LA MÈRE.- Je vais être en retard.

LE FILS.- Quand je me réveillerai, tu seras là.

LA MÈRE.- Comme tous les jours.

LE FILS.- Pas comme tous les jours. Un jour, je me réveillerai, et tu ne seras pas là.

LA MÈRE.- Pourquoi dis-tu ça ?

LE FILS.- Parce que c’est vrai. Reste.

LA MÈRE.- Je devrais être déjà partie.

LE FILS.- Et si demain… je ne me réveille pas ?

LA MÈRE.- Ne dis pas des choses comme ça.

LE FILS.- Maman.

LA MÈRE.- Oui.

LE FILS.- Tu savais qu’il y a des fleurs même en hiver ? À l’école, on l’a vu.

LA MÈRE.- Tu me diras ça demain.

LE FILS.- Maman.

LA MÈRE.- Je vais être en retard à l’hôpital.

LE FILS.- La lumière, tu la laisses.

LA MÈRE.- La lumière, tu n’as jamais dormi avec.

LE FILS.- S’il te plaît.

LA MÈRE.- Si je la laisse, tu ne vas pas dormir.

LE FILS.- Celle du couloir, juste. Elle se glissera sous la porte, et ce sera bien.

LA MÈRE.- D’accord. Je ferme maintenant. Bonne nuit, mon fils.

LE FILS.- Au revoir.

Il faut que je te dise. Il n’y a que trois jours importants dans la vie d’un homme :

Hier, aujourd’hui, et demain.

D’où tu es, si tu regardes bien, tu peux voir dans le noir.

Tu peux voir l’enfant seul, dans son lit.

Regarde. Tu verras qu’il ne dort pas.

Il a les yeux ouverts et, dans ses yeux, il y a des images.

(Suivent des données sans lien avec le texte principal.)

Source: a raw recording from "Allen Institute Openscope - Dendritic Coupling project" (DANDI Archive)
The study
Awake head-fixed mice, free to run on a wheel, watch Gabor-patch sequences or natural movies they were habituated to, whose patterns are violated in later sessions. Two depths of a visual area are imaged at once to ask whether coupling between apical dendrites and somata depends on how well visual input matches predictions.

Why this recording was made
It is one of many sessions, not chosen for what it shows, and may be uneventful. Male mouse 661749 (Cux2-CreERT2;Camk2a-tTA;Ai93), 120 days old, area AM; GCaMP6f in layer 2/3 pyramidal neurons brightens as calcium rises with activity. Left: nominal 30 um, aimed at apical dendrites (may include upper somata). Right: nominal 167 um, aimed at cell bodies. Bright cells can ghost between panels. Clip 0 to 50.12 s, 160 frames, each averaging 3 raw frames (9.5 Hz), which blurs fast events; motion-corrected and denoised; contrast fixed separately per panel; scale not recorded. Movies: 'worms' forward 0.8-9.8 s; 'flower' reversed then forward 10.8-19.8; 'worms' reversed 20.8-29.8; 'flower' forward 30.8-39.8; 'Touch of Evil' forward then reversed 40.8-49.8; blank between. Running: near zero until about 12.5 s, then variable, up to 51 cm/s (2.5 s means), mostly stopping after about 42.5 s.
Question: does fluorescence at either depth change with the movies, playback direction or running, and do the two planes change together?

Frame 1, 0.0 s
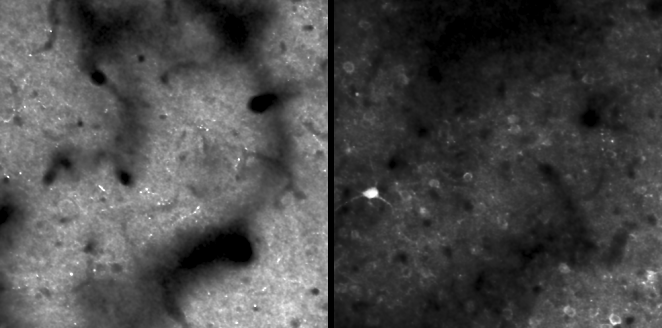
Layer 2/3 pyramidal neurons in visual area AM are being sampled at two levels of their input-output path. Their apical tufts near the pia collect largely long-range and feedback input, and their somata, lying deeper, combine this with basal input and fire. GCaMP6f reports the calcium that enters through voltage-gated channels during spikes, and in dendrites also through NMDA receptors and local regenerative events. The experiment asks whether familiar or reversed movies, and running, which raises arousal and gain in mouse visual cortex, move the two compartments together.

At this moment the screen is blank and the mouse is still, and most of the network looks quiet. In the deep plane, most visible somata are faint rings, because the indicator fills cytoplasm but is largely excluded from the nucleus. One soma is far brighter, with no dark nucleus showing and processes visible; its centre saturates the display, so whether indicator has entered the nucleus cannot be judged. It may be strongly active, or may simply overexpress indicator, and only its changes over time can tell. The superficial plane is a dense felt of unresolved neurites, with scattered bright puncta and short segments that are probably dendritic pieces or axonal boutons. Blood vessels exclude the indicator and appear dark; surface vessels probably also shade the deep tissue beneath them, so dimness there need not mean inactivity.

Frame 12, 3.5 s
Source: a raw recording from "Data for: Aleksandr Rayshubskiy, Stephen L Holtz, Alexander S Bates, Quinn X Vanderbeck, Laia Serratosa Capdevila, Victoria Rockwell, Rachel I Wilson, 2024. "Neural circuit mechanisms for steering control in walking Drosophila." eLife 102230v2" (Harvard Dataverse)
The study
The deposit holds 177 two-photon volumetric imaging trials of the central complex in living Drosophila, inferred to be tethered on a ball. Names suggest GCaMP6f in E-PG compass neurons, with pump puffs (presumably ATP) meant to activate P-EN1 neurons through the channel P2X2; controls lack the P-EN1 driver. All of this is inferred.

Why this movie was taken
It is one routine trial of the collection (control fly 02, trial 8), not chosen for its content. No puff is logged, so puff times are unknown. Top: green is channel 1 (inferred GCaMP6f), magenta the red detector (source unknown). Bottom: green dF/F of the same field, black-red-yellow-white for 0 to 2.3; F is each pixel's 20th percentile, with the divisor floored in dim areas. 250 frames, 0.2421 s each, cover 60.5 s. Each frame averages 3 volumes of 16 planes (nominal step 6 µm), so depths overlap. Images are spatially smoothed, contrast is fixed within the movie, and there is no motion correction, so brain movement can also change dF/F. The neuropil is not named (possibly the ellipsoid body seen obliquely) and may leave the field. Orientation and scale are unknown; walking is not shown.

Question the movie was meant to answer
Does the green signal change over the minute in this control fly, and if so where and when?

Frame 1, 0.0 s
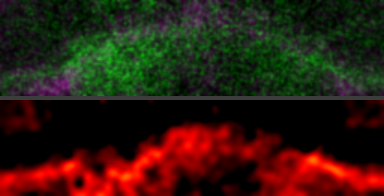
The arching neuropil in this field probably belongs to the central complex, where E-PG compass neurons, the inferred carriers of GCaMP6f, encode the fly's heading. In other work, each E-PG neuron has dendrites in one wedge of the ellipsoid body and sends its axon to the protocerebral bridge. Recurrent excitation and broad inhibition hold activity in a single bump, and P-EN neurons, which combine heading with turning signals, push that bump around the ring as the fly rotates. GCaMP6f brightens when spiking admits calcium, so a moving bright sector would report a changing heading estimate. ATP puffs should depolarise P-EN1 cells only where they express P2X2. This control lacks the P-EN1 driver, so the compass should follow its own inputs, and any puff-linked change would point to leak expression or a mechanical or sensory effect.

At the start, GCaMP is already above its low reference along much of the arch, with dF/F highest on both flanks and lower in the interior. Raw fluorescence favours one flank, but no single compact bump stands out. The compass neurons may be broadly active, or depth averaging may be merging wedges. Because the rise partly follows the neuropil's edge, a different brain position could also produce it.

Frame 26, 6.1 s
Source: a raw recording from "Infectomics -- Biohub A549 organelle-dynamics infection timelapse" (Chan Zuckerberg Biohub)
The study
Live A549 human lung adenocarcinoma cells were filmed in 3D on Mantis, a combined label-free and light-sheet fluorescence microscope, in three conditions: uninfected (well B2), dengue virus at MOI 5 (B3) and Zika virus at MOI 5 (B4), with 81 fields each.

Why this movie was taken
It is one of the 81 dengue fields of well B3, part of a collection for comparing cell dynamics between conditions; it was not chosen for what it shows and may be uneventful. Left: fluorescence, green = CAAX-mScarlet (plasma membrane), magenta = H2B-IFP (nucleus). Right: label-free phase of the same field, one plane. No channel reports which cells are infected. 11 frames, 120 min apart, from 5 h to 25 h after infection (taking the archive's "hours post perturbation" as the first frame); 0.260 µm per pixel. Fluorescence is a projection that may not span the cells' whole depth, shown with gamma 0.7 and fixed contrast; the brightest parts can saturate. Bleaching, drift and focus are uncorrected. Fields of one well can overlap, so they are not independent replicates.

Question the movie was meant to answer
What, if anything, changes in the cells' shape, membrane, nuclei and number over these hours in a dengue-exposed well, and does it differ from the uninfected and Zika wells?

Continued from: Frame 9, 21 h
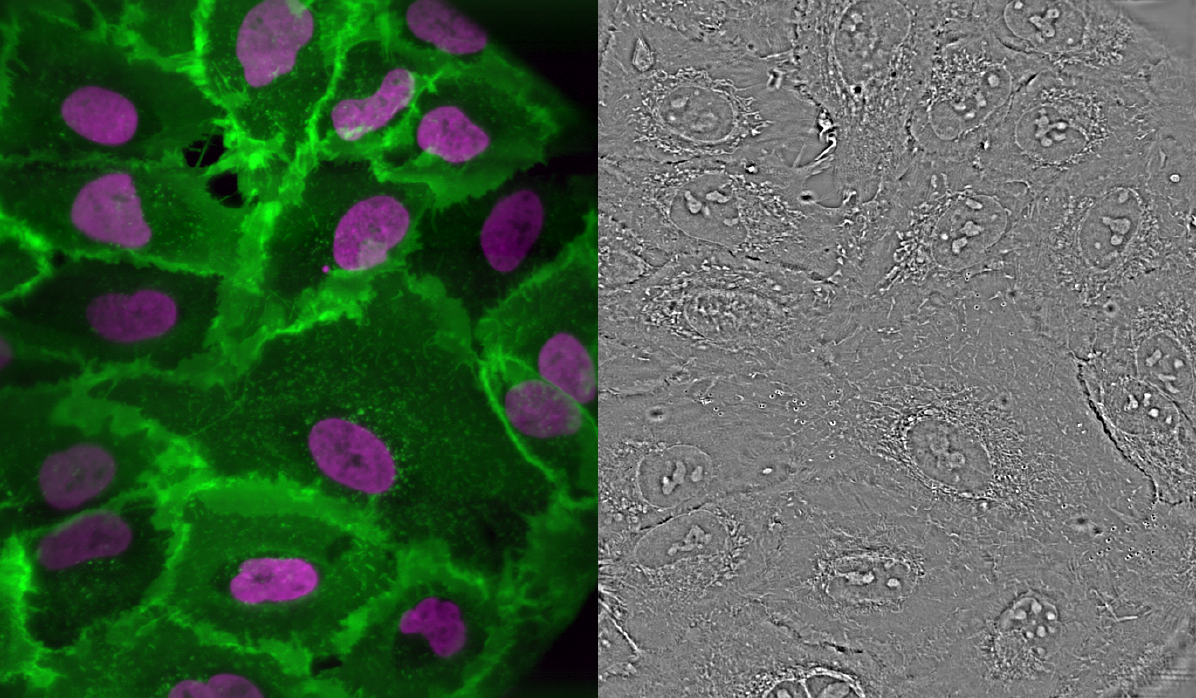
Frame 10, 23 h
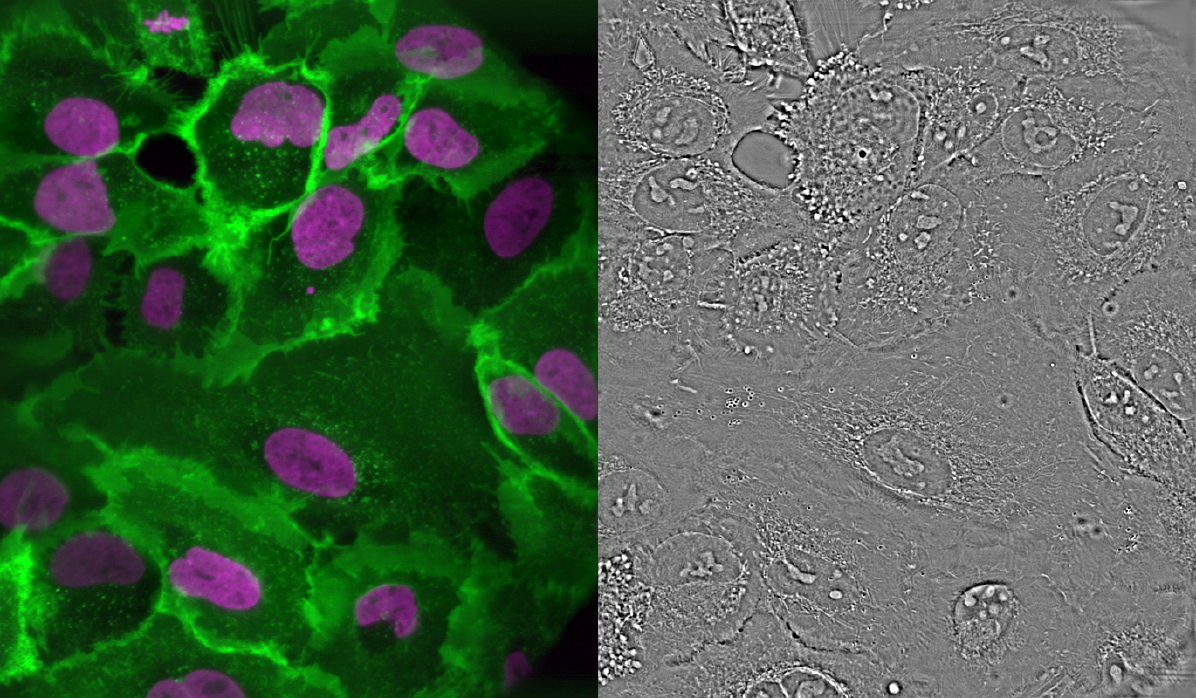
Mitosis continues at 23 h. The dim cell left of centre has probably divided: its single bean-shaped nucleus of about 247 µm² is replaced by two smaller, similarly dim nuclei of about 165 and 141 µm², each with somewhat over half its H2B signal, and a fibre-crossed gap lies between the cells. A dim nucleus was partly visible at the field edge at 21 h, so a neighbour moving in can't be excluded. At the upper edge, another cell carries condensed H2B in a ragged, metaphase-like bar, surrounded by radiating membrane fibres.

Beside it, the long upper wedge cell has drawn in to a compact, CAAX-rimmed body, opening a smooth-edged gap. Its nucleus is broad and scalloped, and phase shows refractile granules or blebs crowding its margin. Its chromatin is neither a plate nor fragmented, so retraction, early rounding or early injury all remain possible. Similar blebs appear on a cell at the lower left edge. Two such cells are worth watching, but can't be attributed to dengue.

The micronucleus has separated farther from its nucleus but stays within the same cell.

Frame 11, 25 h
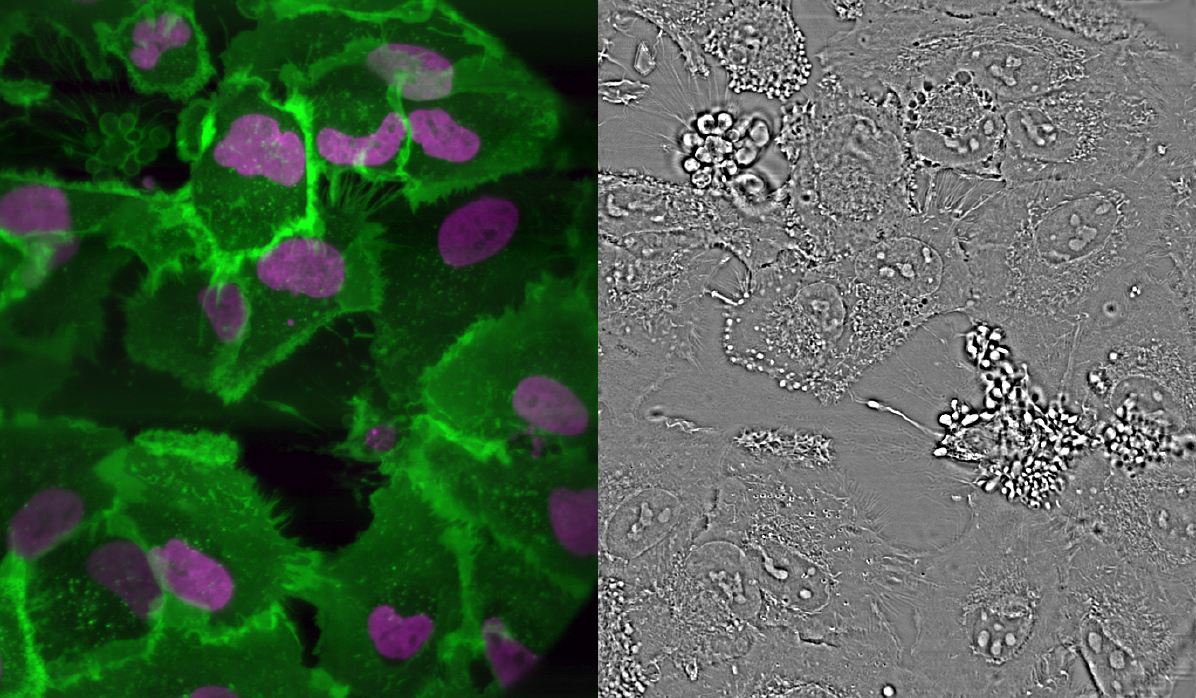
Cell death is now clear, for the first time in this movie. The large central cell, well spread at 23 h with a smooth nucleus of about 340 µm² and loose but visible nucleolar material, has collapsed within two hours. That nucleus is gone, and bare substrate and thin membrane remnants replace much of its sheet. Beside the gap lie a dim H2B body of about 40 µm² with a dense spot and a mass of refractile blebs in phase. Shrinkage, blebbing and chromatin condensation fit apoptosis. A second bleb mass with faint H2B fragments nearby may be another dying cell, possibly the narrow CAAX-rimmed one. At upper left, a cluster of CAAX-lined blebs lies near where a nucleus has disappeared, probably a further death.

The daughter with the bent nucleus now carries a row of rounded, dark vesicles around a thick granular zone in phase, although its nucleus and nucleoli are intact. This looks like early vacuolation, but what the vesicles are is not reported by either marker.

The metaphase-like cell at the upper edge now has lobed chromatin in a contracted body, so mitotic exit is plausible but division unproven. The scalloped wedge cell survives, weakening early injury.

Late deaths could reflect dengue, but light stress or ordinary turnover could too; the uninfected wells must decide.

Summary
These A549 cells form a loose epithelial sheet that repairs itself by spreading lamellae, sliding past neighbours and drawing out membrane fibres between separating cells. Their nuclei bend and relax as the cells move. From 5 to 9 h the sheet closed its upper gap and filled spaces around a rounding cell. That cell entered mitosis near 7 h and looked divided at 9 h, but by 11–13 h it had become binucleate, most likely through furrow regression. Mitosis continued: a metaphase plate appeared at 15 h, two daughters at 17 h that remained separate at 21 h, and a probable division plus a metaphase-like cell at 23 h. I saw no clear death through 23 h. By 25 h the large central cell had collapsed into refractile blebs with a small H2B remnant, consistent with apoptosis, and two other bleb clusters probably mark further deaths. Refractile, bleb-like area in phase rose from 2% to 9% of the field in those two hours. The sheet reopened there, while most surviving cells stayed spread with intact nuclei and nucleoli.

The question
Cell shape, contacts and nuclear form change throughout, but through 21 h in ways also seen in uninfected fields. Mitotic figures from 7 to 23 h argue against a well-wide cell-cycle arrest. Visible nuclei stayed near constant (21 at 5 h, 18 at 25 h), whereas two uninfected fields rose from 13–14 to 21; those started sparser, and cells cross the field edges, so this is weak evidence.

The late deaths do differ from the controls examined. Neither uninfected field showed a bleb-like collapse of this kind through 25 h, and their refractile area at 25 h stayed below 1%. Two other dengue fields rose to about 7% and 11% by 25 h, and one contained heavily vacuolated cells with intact nuclei; one of these fields already had some refractile bodies early on. One Zika field showed H2B-fragmented, blebbing cells from about 15 h, earlier than the dengue collapse here. This makes light stress alone or ordinary turnover less likely causes, and fits virus-driven death arriving after viral protease activity builds up, which a reporter in another cell line placed from about 8 h with half-maximum near 14 h [PMC9640912]. It remains a comparison of a few fields from one well per condition, with no infection marker, so dengue as the cause of any given death is not shown.

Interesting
1. The central cell died between 23 and 25 h, apparently beside at least one other dying cell. Clustering could mean local infection, death signals between neighbours or chance. I'm confident of this death, less so of the others. Viral antigen and caspase-3 staining after imaging, plus spatial death statistics across all wells, would test it.

2. The same cell held one large, compact nucleolus at 5–15 h, about 14–18 µm², which broke into a loose reticulate patch with half the phase contrast between 15 and 17 h and stayed that way until death six to eight hours later. Other nuclei kept crisp nucleoli, so a focus change is unlikely. Nucleolar stress is possible, and Zika infection disrupts nucleoli in neural cells [PMC5709411], but milder loosening also occurs in an uninfected nucleus, so a cell-cycle change is a real alternative. A nucleolar marker such as fibrillarin, with infection read out in the same cells, could decide.

3. One cell probably became binucleate between 9 and 13 h, while another retained a probable micronucleus for 20 h. Both probably reflect the chromosomal instability of this line; a cell with two abutting nuclei also persists in an uninfected field. I'm fairly confident of the binucleation, less of its route. Shorter intervals with a midbody marker, and failure rates compared between wells, would test a dengue contribution.

Ce soir, comme tous les soirs, sa mère est partie.

En attendant son retour, il pense aux jolies choses et le sommeil le prend.

Au matin, elle est là, assise au bord de l’enfant. Et c’est un nouveau jour qu’elle apporte.

Mais ce soir, il ne dort pas. Il a des images.

Tellement, qu’il se lève.

Vois comme il se lève.

Dis-toi qu’il va vers la lumière qui l’attend derrière la porte.

Ouvre.

Dans le couloir, personne. Que lui et la lumière.

Un couloir, c’est fait pour être traversé. Alors il le traverse.

Au mur, il y a des photos.

Les souvenirs, l’enfant passe devant sans les regarder.